Copy each line that contains the string "adult", taking them from the material.

[[ Data extracts, beginning ]]

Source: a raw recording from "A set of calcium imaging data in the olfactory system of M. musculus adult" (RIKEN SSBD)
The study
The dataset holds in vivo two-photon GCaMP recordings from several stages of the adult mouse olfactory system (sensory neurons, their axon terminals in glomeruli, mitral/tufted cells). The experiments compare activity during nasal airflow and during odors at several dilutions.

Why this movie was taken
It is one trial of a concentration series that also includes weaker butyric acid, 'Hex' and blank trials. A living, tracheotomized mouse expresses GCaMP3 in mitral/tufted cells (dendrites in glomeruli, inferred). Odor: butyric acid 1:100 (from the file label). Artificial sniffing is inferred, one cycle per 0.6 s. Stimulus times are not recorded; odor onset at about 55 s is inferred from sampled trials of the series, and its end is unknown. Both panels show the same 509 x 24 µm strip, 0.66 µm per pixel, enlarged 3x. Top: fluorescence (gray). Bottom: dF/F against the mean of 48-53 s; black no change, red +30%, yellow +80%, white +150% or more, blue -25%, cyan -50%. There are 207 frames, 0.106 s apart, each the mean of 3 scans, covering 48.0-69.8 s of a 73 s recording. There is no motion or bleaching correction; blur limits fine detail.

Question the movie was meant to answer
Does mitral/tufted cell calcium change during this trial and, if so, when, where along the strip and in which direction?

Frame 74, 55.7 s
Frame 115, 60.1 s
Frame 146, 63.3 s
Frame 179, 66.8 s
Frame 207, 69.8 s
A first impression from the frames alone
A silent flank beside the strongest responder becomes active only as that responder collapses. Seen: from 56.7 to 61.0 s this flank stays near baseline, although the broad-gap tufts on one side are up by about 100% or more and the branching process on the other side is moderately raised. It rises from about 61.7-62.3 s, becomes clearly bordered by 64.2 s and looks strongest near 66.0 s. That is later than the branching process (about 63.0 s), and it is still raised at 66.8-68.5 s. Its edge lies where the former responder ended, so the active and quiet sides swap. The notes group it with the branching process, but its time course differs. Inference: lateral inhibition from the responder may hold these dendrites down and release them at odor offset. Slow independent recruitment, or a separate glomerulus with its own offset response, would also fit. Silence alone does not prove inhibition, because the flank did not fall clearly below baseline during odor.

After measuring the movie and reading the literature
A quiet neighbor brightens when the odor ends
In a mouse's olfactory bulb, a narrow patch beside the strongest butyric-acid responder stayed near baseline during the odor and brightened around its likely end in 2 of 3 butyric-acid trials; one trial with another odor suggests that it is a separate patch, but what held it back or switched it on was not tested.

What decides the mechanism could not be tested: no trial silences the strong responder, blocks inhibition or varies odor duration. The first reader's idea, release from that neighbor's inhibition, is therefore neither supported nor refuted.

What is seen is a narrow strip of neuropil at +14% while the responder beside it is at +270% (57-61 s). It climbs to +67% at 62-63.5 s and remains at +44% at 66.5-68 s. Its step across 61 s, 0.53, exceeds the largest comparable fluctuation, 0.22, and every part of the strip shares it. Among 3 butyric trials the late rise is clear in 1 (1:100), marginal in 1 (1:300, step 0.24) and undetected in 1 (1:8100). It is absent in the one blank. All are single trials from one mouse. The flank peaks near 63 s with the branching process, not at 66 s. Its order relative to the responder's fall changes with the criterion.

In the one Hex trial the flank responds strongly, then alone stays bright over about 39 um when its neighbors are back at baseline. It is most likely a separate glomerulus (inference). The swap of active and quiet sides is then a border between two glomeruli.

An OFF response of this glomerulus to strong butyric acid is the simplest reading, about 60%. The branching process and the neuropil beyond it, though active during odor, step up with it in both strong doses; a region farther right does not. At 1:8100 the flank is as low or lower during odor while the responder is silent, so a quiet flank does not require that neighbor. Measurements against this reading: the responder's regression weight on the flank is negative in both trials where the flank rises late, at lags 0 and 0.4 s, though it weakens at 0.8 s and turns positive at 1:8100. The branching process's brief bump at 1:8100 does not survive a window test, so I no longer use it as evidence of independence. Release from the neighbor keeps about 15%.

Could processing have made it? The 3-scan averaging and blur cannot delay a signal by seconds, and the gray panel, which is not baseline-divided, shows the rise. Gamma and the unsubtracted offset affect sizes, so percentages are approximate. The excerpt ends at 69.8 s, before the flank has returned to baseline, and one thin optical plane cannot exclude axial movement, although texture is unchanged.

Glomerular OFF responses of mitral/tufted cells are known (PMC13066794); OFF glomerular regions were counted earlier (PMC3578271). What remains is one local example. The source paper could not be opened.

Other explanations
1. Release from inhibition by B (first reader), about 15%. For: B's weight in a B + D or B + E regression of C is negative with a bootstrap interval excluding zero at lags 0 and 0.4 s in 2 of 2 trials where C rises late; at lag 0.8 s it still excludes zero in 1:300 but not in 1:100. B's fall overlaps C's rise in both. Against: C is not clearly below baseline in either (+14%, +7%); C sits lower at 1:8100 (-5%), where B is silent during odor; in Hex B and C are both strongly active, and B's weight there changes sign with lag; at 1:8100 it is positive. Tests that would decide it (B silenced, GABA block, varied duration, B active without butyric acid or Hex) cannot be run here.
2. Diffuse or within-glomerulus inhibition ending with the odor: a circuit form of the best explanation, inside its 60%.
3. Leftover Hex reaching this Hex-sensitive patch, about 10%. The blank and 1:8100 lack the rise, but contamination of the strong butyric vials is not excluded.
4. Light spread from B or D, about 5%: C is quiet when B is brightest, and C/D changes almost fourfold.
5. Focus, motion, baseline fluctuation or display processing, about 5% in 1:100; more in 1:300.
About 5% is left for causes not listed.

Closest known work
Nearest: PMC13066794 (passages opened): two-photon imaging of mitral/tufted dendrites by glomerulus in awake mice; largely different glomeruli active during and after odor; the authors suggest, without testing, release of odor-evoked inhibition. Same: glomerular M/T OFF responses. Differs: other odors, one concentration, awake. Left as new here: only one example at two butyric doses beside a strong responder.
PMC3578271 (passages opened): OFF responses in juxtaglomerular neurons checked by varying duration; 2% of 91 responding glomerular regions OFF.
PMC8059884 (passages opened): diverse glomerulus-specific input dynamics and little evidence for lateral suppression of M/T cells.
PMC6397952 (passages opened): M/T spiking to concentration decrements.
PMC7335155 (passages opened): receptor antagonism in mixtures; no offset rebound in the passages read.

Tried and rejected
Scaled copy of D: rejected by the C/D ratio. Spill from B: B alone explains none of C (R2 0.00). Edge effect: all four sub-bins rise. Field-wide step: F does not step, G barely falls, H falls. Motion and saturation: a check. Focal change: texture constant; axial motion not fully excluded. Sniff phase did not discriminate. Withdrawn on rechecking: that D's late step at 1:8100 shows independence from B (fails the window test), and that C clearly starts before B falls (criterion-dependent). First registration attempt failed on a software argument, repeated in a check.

[[ Data extracts, end ]]
[[ Data extracts, beginning ]]

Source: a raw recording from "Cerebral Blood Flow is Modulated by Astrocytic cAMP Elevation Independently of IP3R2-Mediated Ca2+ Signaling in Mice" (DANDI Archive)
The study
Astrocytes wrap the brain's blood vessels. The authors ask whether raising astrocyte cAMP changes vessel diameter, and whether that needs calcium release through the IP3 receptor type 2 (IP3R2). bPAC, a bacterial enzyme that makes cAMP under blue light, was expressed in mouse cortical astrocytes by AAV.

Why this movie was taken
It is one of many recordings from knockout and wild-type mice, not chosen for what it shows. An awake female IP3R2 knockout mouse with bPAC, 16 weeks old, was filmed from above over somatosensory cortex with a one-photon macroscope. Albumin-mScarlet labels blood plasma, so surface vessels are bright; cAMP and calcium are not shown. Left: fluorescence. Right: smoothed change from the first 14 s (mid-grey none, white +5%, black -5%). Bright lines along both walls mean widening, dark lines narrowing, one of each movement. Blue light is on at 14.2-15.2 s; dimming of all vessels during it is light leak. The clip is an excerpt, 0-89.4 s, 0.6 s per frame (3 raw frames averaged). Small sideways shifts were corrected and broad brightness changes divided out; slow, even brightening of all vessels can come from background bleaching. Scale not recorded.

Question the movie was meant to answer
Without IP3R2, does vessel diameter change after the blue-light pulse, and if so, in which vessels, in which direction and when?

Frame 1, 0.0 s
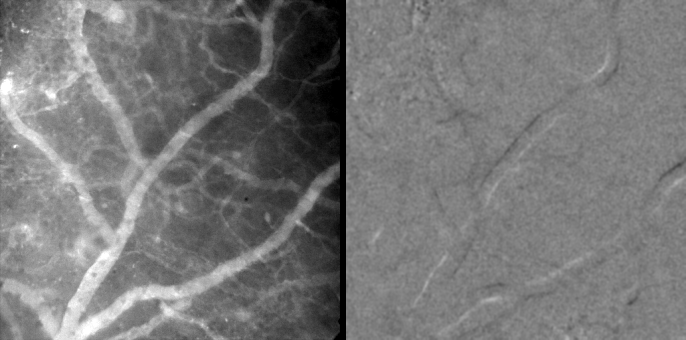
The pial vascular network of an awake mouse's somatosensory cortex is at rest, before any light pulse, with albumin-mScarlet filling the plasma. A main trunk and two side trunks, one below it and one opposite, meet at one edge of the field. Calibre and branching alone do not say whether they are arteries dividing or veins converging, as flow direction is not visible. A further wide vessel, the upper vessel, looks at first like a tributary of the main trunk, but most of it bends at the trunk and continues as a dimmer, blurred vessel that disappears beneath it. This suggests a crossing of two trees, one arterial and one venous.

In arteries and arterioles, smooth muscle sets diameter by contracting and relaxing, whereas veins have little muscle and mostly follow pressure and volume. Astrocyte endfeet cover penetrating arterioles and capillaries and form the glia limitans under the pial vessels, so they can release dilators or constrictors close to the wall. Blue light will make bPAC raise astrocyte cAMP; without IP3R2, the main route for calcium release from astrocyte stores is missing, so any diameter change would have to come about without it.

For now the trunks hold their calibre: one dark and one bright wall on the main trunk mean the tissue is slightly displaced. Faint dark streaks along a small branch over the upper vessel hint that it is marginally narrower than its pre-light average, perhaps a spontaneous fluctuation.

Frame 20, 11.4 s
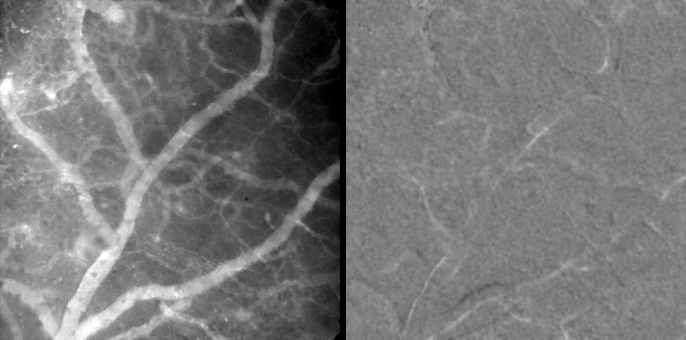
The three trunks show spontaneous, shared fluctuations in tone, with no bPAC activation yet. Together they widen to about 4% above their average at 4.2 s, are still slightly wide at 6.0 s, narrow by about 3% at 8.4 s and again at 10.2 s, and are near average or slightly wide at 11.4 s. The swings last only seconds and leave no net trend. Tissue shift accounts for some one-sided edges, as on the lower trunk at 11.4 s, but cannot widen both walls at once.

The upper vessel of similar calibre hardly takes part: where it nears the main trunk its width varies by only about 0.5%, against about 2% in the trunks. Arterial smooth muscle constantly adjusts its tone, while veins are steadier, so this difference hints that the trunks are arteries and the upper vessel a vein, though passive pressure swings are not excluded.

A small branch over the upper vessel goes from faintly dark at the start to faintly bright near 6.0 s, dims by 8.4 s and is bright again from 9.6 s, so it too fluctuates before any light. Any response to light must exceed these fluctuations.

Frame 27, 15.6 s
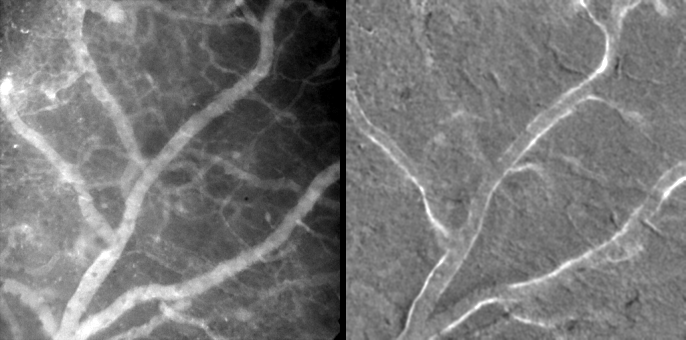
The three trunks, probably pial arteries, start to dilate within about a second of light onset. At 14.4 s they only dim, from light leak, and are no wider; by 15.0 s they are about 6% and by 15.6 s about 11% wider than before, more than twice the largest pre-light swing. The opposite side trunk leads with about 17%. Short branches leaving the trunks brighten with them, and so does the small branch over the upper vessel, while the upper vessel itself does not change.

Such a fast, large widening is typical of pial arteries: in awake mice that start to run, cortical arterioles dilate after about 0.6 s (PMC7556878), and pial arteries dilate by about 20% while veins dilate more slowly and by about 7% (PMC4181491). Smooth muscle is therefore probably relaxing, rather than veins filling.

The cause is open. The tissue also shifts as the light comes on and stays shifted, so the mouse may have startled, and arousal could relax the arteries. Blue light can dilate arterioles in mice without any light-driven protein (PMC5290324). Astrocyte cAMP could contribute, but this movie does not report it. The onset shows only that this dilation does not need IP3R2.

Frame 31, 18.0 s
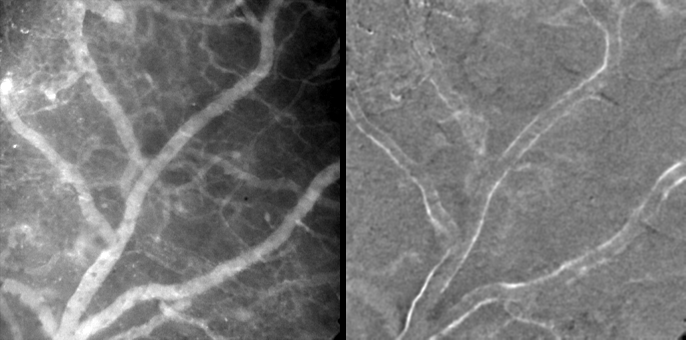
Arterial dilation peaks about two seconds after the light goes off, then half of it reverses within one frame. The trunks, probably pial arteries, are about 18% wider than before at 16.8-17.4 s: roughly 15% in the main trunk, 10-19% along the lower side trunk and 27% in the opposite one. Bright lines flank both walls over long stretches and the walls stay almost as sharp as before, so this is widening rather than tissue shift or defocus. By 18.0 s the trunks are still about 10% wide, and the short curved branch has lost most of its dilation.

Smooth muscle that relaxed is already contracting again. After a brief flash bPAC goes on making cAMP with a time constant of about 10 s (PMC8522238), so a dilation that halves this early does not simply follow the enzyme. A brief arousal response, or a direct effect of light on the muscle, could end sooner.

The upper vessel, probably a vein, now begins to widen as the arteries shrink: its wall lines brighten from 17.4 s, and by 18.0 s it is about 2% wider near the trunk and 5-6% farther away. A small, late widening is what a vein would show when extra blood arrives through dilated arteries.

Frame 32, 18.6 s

[[ Data extracts, end ]]

** Exercise output **
Source: a raw recording from "A set of calcium imaging data in the olfactory system of M. musculus adult" (RIKEN SSBD)
The dataset holds in vivo two-photon GCaMP recordings from several stages of the adult mouse olfactory system (sensory neurons, their axon terminals in glomeruli, mitral/tufted cells). The experiments compare activity during nasal airflow and during odors at several dilutions.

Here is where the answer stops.